傅容嘿嘿笑,在徐晉旁邊落座,期待地問道:“爹爹你們晚上在這邊吃吧?我這就讓廚房多添幾道菜,侯府那邊爹爹也讓人報個信兒去,別讓娘跟妹妹他們白等。”
傅品言看看徐晉,知道這是女婿給女兒的驚喜,馬上解釋道:“過來時就派人過去了,濃濃不用記掛你娘。”
傅容這才知道徐晉已經留了飯,看向徐晉時,眼裡全是歡喜感激。
當着岳父大舅子的面,徐晉沒有露出什麼表情。
傅容明白他要裝正經,心裡偷偷笑,不再管他,親暱地同父兄話說。
晚飯很快擺好,傅容在家人的陪伴下開開心心地用了一頓飯。飯後天色已經黑了,傅容想跟徐晉一起出去送人,三個男人誰都不許,看着梅香蘭香兩個丫鬟扶着傅容轉到後面去了,徐晉才做了個請的手勢。

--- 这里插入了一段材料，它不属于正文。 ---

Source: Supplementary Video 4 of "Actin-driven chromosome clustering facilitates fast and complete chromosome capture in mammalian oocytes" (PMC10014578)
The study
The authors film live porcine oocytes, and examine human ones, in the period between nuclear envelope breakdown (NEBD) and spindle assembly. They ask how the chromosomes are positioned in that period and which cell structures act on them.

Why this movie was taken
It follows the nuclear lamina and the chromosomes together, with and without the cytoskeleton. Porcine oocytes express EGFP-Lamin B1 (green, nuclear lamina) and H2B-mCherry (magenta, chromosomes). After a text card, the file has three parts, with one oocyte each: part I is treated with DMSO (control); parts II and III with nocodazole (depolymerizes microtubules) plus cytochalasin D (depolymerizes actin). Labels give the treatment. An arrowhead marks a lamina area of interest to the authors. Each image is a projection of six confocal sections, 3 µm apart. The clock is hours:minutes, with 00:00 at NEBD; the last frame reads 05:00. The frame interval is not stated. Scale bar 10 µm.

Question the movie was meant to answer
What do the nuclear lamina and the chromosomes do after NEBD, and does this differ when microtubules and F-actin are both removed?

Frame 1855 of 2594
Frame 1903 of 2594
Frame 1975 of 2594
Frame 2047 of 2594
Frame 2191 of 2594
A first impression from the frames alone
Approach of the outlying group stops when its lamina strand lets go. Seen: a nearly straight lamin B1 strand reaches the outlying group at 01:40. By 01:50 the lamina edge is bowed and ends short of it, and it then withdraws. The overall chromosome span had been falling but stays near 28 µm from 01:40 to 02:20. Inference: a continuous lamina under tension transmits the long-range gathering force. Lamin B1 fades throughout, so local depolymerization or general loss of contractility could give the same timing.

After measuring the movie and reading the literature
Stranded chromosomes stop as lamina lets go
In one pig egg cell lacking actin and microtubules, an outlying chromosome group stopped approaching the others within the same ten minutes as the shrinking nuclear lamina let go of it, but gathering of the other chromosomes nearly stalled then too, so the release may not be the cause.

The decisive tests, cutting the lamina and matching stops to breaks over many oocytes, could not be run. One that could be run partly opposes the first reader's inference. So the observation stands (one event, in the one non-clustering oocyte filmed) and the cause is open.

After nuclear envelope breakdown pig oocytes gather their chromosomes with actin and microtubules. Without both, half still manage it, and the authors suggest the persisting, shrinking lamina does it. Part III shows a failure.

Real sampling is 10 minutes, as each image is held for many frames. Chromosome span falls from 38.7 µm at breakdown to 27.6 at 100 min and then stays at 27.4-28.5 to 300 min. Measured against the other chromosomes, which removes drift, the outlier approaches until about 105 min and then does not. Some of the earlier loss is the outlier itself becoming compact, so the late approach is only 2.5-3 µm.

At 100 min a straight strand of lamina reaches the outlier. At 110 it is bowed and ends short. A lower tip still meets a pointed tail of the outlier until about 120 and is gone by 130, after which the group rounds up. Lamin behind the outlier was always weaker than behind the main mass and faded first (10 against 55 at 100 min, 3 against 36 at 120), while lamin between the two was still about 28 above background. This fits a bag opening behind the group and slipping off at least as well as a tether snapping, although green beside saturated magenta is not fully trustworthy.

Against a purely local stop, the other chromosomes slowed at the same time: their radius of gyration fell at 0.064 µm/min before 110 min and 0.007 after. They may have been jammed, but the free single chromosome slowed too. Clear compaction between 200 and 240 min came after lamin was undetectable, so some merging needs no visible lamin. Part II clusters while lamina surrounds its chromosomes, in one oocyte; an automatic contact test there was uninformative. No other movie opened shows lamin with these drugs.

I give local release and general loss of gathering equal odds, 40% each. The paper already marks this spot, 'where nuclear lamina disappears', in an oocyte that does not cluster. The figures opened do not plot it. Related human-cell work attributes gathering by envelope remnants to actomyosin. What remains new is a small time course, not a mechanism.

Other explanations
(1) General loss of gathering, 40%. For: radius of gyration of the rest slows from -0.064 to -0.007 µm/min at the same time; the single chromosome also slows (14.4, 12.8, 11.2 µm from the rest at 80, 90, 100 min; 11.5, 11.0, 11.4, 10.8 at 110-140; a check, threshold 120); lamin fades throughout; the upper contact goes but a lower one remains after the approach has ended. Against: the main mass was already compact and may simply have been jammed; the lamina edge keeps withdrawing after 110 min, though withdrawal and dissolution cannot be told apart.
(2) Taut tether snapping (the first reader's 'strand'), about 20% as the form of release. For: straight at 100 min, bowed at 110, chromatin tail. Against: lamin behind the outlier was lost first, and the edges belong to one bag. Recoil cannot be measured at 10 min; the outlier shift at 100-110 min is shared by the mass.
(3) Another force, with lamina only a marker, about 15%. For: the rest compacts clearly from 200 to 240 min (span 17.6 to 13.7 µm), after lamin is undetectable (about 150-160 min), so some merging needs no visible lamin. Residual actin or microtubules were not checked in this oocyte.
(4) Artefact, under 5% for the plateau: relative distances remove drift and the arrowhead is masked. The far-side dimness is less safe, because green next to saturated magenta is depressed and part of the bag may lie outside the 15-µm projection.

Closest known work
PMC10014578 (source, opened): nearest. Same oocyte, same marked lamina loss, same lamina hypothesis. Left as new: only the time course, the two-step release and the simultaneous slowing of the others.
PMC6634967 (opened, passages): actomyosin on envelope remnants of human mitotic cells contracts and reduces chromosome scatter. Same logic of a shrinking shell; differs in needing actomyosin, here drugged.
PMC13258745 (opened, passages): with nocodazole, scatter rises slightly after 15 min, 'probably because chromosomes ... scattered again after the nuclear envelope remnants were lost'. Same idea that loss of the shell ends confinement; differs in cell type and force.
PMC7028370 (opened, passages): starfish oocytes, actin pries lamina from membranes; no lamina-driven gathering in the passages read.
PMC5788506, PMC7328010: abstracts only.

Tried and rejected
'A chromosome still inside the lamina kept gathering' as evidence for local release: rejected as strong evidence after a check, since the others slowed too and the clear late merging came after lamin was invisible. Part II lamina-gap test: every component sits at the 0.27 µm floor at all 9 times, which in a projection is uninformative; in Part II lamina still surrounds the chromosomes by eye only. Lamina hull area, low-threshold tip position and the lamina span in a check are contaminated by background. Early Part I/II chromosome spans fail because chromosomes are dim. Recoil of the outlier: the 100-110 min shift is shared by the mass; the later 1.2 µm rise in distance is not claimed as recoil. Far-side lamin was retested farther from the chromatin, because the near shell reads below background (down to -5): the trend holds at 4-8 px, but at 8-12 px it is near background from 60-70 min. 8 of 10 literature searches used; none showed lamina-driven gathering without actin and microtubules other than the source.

徐晉跟傅品言並肩而走,突然道:“今日我聽到消息,西北幾縣的雪似乎還沒停,岳父可知?”
通政司掌內外章奏,外地官員有相關摺子遞過來,傅品言在通政司任職,應該知曉。
傅品言就知道王爺女婿請他們過來絕不是陪女兒吃頓飯那麼簡單,聞言仔細想了想,道:“確有此事,不過北地嚴寒,連降兩日雪算不得罕見,那邊官員也只是略微提及而已。”

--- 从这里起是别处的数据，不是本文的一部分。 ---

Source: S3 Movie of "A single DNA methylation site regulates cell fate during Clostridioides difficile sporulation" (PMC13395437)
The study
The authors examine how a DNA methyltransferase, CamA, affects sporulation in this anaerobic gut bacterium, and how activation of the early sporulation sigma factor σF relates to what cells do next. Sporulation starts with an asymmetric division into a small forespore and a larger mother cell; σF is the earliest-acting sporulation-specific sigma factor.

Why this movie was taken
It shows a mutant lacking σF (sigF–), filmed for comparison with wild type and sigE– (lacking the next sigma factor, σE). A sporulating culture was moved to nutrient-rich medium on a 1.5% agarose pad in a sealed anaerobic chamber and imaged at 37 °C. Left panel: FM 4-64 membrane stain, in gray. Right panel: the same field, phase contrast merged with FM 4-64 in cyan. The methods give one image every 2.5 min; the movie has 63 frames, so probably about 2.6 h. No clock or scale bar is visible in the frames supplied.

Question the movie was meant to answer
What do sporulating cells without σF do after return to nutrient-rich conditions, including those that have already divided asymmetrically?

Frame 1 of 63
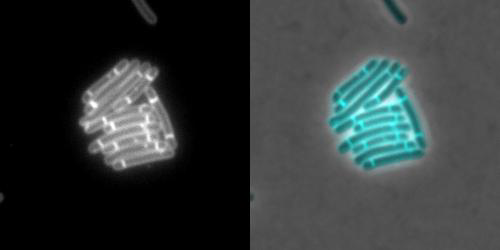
These *C. difficile* rods have entered sporulation and built polar septa, but without σF they cannot start the forespore program. Normally, Spo0A drives asymmetric division, σF switches on in the small forespore, and σE then becomes active in the mother cell, although in *C. difficile* σE activity is partly independent of σF (PMC3789829). Together these factors lead to engulfment, in which the mother cell's membrane wraps around the forespore, and later to a dormant spore. Septation itself does not need σF, so this mutant separates dividing asymmetrically from what σF does afterwards.

In the packed cluster, many cells carry a bright FM 4-64 band close to a pole, where two apposed membranes double the dye signal and cut off a small compartment. At least six cells, one along each flank and others in the horizontal and diagonal stacks, appear to have septa near both poles. Such two-ended (disporic) cells are known from *C. difficile sigF* and *sigE* mutants, as in *Bacillus subtilis* (PMC3789829), and probably arise because nothing blocks the second polar site. The septa look flat, with no clear engulfing membrane and no phase-bright spore. The lone rod nearby shows no septum in its visible part.

Rich medium now asks whether either compartment can resume growth, and whether a polar septum prevents that. One frame cannot yet show which cells are alive or growing.

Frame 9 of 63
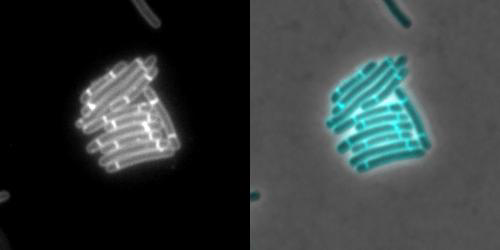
Some of these σF-less cells have begun growing again during roughly the first 20 min, and the polar septum does not prevent it. The outermost rod at the bottom of the cluster has kept its single FM 4-64 band near one pole, yet its mother cell has lengthened by perhaps a tenth or more while its small polar compartment is almost unchanged. Gradual elongation without engulfment suggests the mother cell has resumed wall synthesis and not continued sporulation. The upper rods also slide past one another and extend beyond the old cluster edge.

Most cells with septa near both poles behave differently: the central compartments of the two flank cells do not lengthen, and the upper-left one shortens slightly. One rod in the middle of the horizontal stack may be an exception, since the span between its two bands grows by nearly a tenth. In *C. difficile sigF* and *sigE* mutants, DNA stains strongly in the small compartments and only diffusely in the mother cell (PMC3789829), so the centers may be short of DNA. That is a possible explanation only, because DNA is unlabelled here.

The two isolated rods extend farther into view, consistent with growth, but their hidden ends leave drift possible. No septum has disappeared and no lysis is evident.

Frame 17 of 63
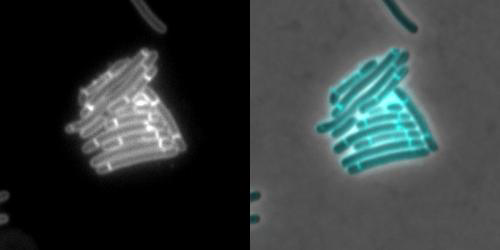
Two outcomes are now diverging in these σF-less cells: many mother cells keep growing, while the center of one two-septum cell has probably lysed. About 30 min in, within a single 2.5-min step, the uppermost rod of the horizontal stack loses the phase-dark look of a full cytoplasm between its two polar septa. Both end compartments stay dark, and bright FM 4-64-stained material, probably collapsed membrane, appears beside one septum and persists. Such speed fits sudden loss of envelope integrity better than gradual wasting, and the septa probably sealed off the survivors. The outer septum loses its double-membrane brightness at the same moment, as expected if only one living membrane remains there. Crowding obscures the exact rupture site.

The surviving end compartments are not inert: the longer one on the outer side has lengthened by roughly a third since the start. The lower rods keep elongating, and a diagonal rod pushes its polar compartment well out of the cluster, so engulfment is still absent but growth continues despite polar division.

The upper-left two-septum cell still fails to lengthen and its membrane becomes spotty, perhaps an early sign of decline, although it remains phase-dark.

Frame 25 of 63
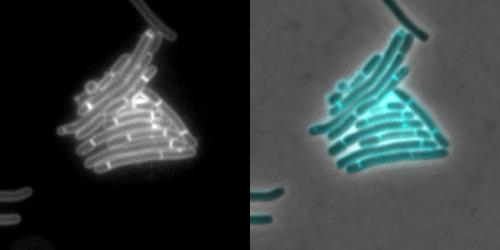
The upper-left cell with two septa now fails in its middle, which strengthens the case that such central compartments cannot sustain themselves. By about 45 min a small bulge forms beside one septum. At about 50 min the central compartment becomes thin and pale in phase, and the bulge is now a membrane-bounded sphere wider than the rod. Probably the wall gave way locally and turgor pushed protoplast out, so the membrane rounded up. The sphere is phase-dark at first, as expected if it holds cytoplasm, but fades to background by about 60 min while its membrane persists, so it has probably leaked. Dark compartments remain at both ends, presumably sealed by the septa. The right-flank two-septum cell stays dark, but the span between its septa still does not lengthen.

Single-septum mother cells keep growing. By about 60 min the lowest rod has what looks like a new FM 4-64 crossband, well away from both poles and from its old polar septum. That position suggests vegetative division rather than a second polar septum, although a neighbouring rod lies close by. Its polar compartment is also slowly lengthening, by about a quarter since the start. The diagonal rod keeps advancing with its polar compartment still attached, and isolated rods keep extending into view.

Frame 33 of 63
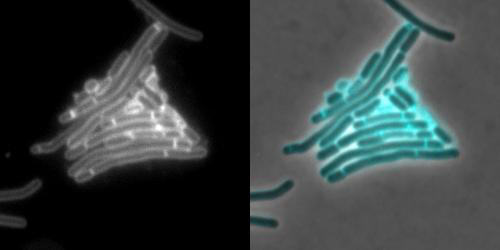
More two-septum cells now fail in the same way, so lack of growth between two polar septa again precedes loss of the central compartment. At about 72 min, within a single 2.5-min step, the right-flank cell's center, whose length had not changed since the start, loses its phase-dark cytoplasm and leaves bright, irregular FM 4-64-stained membrane, while both end compartments stay dark. That speed suggests lysis, with the septa acting as seals. At about 75 min a nearby diagonal rod, also with a septum toward each end, loses its center: a phase-dark rounded body, probably extruded protoplast, appears for one image and is replaced by crumpled membrane. A center lacking chromosomes could not renew its envelope proteins, but this remains a guess.

Two bands do not always mean failure. The span between the bands of one rod in the middle of the horizontal stack has lengthened by more than half since the start and stays dark.

Single-septum mother cells also keep growing. The segments flanking the lowest rod's newer crossband extend, supporting vegetative division, and its polar compartment, still unengulfed, is now about half longer than at the start. The long diagonal rod pushes farther out and bends, its polar compartment still dark and unengulfed.

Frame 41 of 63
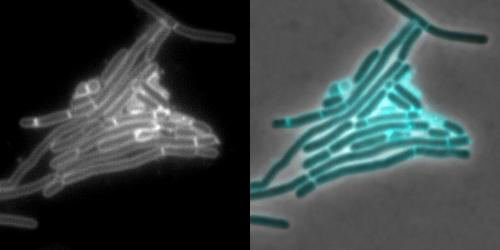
Growth is becoming vegetative in the surviving mother cells, while compartments that fail still do so abruptly. Between about 80 and 100 min, both segments of the lowest rod lengthen by roughly a third, and the rod begins to bend at the crossband between them. A second polar septum would not explain such balanced growth, so this supports vegetative division. Its polar compartment lengthens more slowly, by nearly a fifth. The rod projecting from the left flank behaves similarly: its bright polar septum persists as a mid-cell crossband becomes distinct, and the segment between them keeps extending.

By about 88 min, another non-growing center between two septa, in the lower stack, completes its loss: its span, already paler than its ends, opens into a phase-bright gap beside collapsed FM 4-64-stained membrane, probably lysis. At about 100 min, a second membrane pocket, still partly phase-dark, appears within 2.5 min beside the ruptured upper-left cell's sphere, so its remains are still unstable.

End compartments left by these failures are regrowing. The two from the centrally lysed rod and the right-flank cell, now swung side by side, stay dark and lengthen clearly, as do both end compartments of the upper-left cell. Sealed compartments therefore keep intact envelopes and can synthesize wall, presumably because they hold chromosomes.

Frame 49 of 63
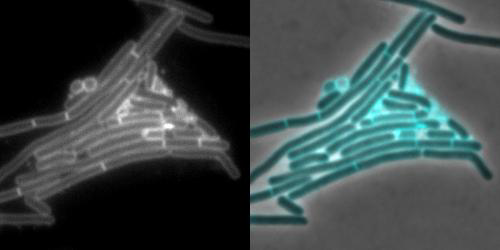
The surviving σF-less cells are now cycling vegetatively: they divide, and some daughters come apart. In the lowest rod, a crossband appears by about 108 min and brightens within 5 min, near the middle of the segment between the polar septum and the earlier crossband, while at that earlier crossband a phase-bright cleft opens by about 115 min. A similar new band appears in the upper stack by about 118 min. Near the top, two cells joined at a septum part at about 113–118 min and slide past each other, probably after peptidoglycan hydrolases split the shared wall.

The lowest rod's polar compartment, about twice its original length, swings on its septum, keeps lengthening, and looks nearly detached. Growth of neighbours could drive the swing, but not the lengthening. The end compartments from the lysed two-septum cells lengthen too: one from the centrally lysed rod has roughly tripled since its center failed. Regrowth of forespore-sized compartments is therefore common here, presumably because they received or completed a chromosome.

The lysed cells' membranes keep rearranging; no further lysis is clear.

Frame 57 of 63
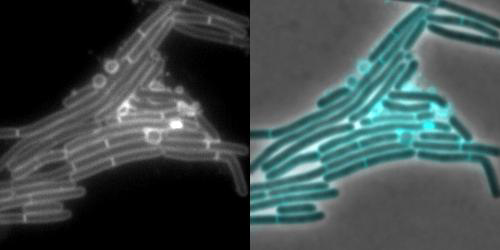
The surviving σF-less cells have moved into a second round of vegetative division, with older septa splitting while new ones form. The lowest rod's newest septum holds until about 133 min, then the daughters part by about 138 min and slide past each other with rounded poles. Peptidoglycan hydrolases probably complete the split, and growth pressure then pushes the daughters apart. As they part, one daughter forms a new crossband. At the top, another cell swings free at about 130 min and joins the isolated rods.

Polar compartments now behave as independent cells. The lowest rod's comes free at about 120–123 min, lies flat against an incoming rod and lengthens by perhaps another quarter. In the lower stack, the left end compartment of the two-septum cell whose center lysed has grown about fivefold, and at about 130 min a faint crossband appears near its middle and soon brightens. A compartment cut off as a forespore can thus divide, which makes a complete chromosome likely, although DNA is unlabelled. No engulfment is visible.

In the stack's lysed region, a collapsed membrane pocket rounds into a sphere by the last image, probably membrane resealing. A neighbouring body becomes intensely FM 4-64-stained, perhaps another dying compartment or collapsed membrane.

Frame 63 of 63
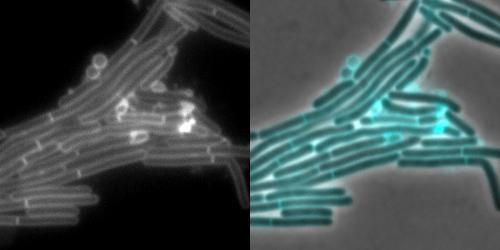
The surviving σF-less cells keep growing and separating through the end of the movie, at about 155 min, so for them polar division was not a point of no return. In the diagonal stack, a septum persists until about 148 min; by about 153 min its daughter has a rounded pole and is sliding past neighbours. In the lower stack, aligned ends slide into a staggered arrangement, and crossbands persist in nearby rods. The compartment once at the lowest rod's pole, now a free cell beside the formerly isolated rods, lengthens by about another third and is roughly four times its starting length. The end compartments from lysed two-septum cells remain dark, full rods.

Lysed cells show no recovery. The newly rounded pocket flattens between rods by about 142 min and stays deformed, so its earlier rounding was not stable; it probably lacks a supporting wall. The intensely stained body is pushed against other collapsed membrane, favouring debris.

Across the movie, no cell visibly completes engulfment or makes a phase-bright spore. Single-septum mother cells often regrow. Of seven rods that seemed to have septa at both ends, five lost their centers, one center never lengthened, and one grew. Missing chromosomes remain an untested explanation.

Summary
Sporulating *C. difficile* divides asymmetrically; σF then normally starts the forespore program, leading through σE to engulfment. These cells lack σF, so they build polar septa (frame 1) but never visibly engulf or form a phase-bright spore. Within about 20 min of the start, single-septum mother cells were elongating with their polar septa still in place. New septa away from the poles appeared from about 60 min, and the balanced growth on either side of them indicated vegetative division. Daughters were separating by about 115 min, with further rounds continuing to 155 min.

Other compartments failed abruptly, and the clear failures were in cells with septa near both poles. Five such cells lost their non-growing centers, at about 30, 50, 72, 75 and 88 min, while their end compartments stayed phase-dark, probably sealed by the septa. Those end compartments then regrew, and one divided. The lowest rod's polar compartment also lengthened, slowly at first, came free at about 120 min and reached about four times its starting length. Return to nutrients thus produced regrowth or death, apparently depending partly on how the cell had divided.

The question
Without σF, many cells that have already divided asymmetrically return to vegetative growth. The lowest rod shows this best: a polar septum in frame 1, elongation by frame 17, a new crossband by frame 33, and further division by frames 49–63. Forespore-sized compartments can return to growth as well (frames 41–63). A minority of compartments lyse, mostly the centers of two-septum cells (frames 17–41). The movie answers clearly that a polar septum alone does not commit these cells to sporulation. It answers only partly how often each fate occurs, because crowding and cells leaving view prevent counting. A second sigF– replicate also shows a two-septum center lysing while its end compartments survive and grow. Any role for σF in preventing regrowth needs the wild-type and sigE– movies.

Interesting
First, five of about seven two-septum cells lost their centers without those centers having lengthened, one center stayed static, and one apparently grew by more than half. The doomed centers may lack a chromosome; in *C. difficile sigF* mutants, DNA stains strongly in the small compartments and diffusely in the mother cell (PMC3789829). The pattern is well supported, though crowding makes the exception less certain; the cause is a guess. A DNA stain or labelled chromosomal locus, with counts of one- and two-septum cells, would test it.

Second, forespore-sized compartments regrew. The lowest rod's was unchanged for 20 min, then lengthened slowly and later faster. One left by a lysed two-septum cell grew about fivefold and formed a crossband near its middle at about 130 min. They may have needed to complete a chromosome or rebuild growth machinery. I am confident of the growth in several compartments, less so of how common it is. Sparse cells with a DNA label, or a block in chromosome translocation, would help.

Third, membrane spheres beside the ruptured upper-left cell persisted from about 50 min to the end. The first was phase-dark for several minutes and then paled, and the second, at about 100 min, began partly dark, so they probably carried cytoplasm out and then leaked. Persistence is clear, viability doubtful. A fluorescent D-amino acid wall label and a cytoplasmic reporter would show whether they have wall or contents.

徐晉頷首:“確實,但我聽說懷安、逐鹿幾縣雪情異於往年,那邊的官員可否提過?”
傅品言明白了,正色道:“王爺憂國憂民,乃大魏百姓之福,回去臣便擬摺子稟明此事。”
恰好三人已經走到門口,徐晉止步,朝傅品言拱了拱手。
傅品言跟傅宸一起進了馬車。
傅宸低聲問道:“父親,王爺這是得了確切消息,想將功勞送給你?”
傅品言扭頭反問:“什麼功勞?”
傅宸剛要繼續解釋,察覺父親眼裡的笑意,識趣地閉上了嘴。
第二日早朝,傅品言上了一份奏摺,就京城附近幾縣大雪一事懇求皇上派人到各地巡視,事先做好防災準備。有人立即質疑他小題大做,冬日降雪再尋常不過,各地知縣做好防範便可。嘉和帝也沒有太過重視,未料懷安、逐鹿幾縣很快送來急奏,稱雪勢突然加重,房屋倒塌百姓流離失所,已成災情。
嘉和帝大怒,當朝罷免了四個知縣及通政司若干官員,升任傅品言爲正三品通政使,緊跟着派肅王領人去賑災安民。
兩個消息同時傳到了芙蕖院。
許靈聽完小廝回稟,飛快進了屋,猶豫片刻,先將傅品言升官的消息告訴了傅容。
父親升官了,傅容當然高興,立即安排人備份賀禮送到景陽侯府去。
“王妃,還有一事。”許靈儘量平靜地道,“皇上派王爺去西北賑災,下午就出發了,王爺請您替他收拾好行囊,午飯時他纔回來。”
徐晉要離京啊?
傅容臉上笑容一僵,茫然地問:“王爺可有說何時回京?”
許靈低頭,王爺大概也說不清楚吧?
傅容呆呆地站了會兒,很快又平靜下來,親自準備徐晉出門要帶的東西。
作者有話要說:肅王:後媽!
傅容:別罵了,小心她不叫你回來了,啊,王爺一定要活着回來啊!
肅王:……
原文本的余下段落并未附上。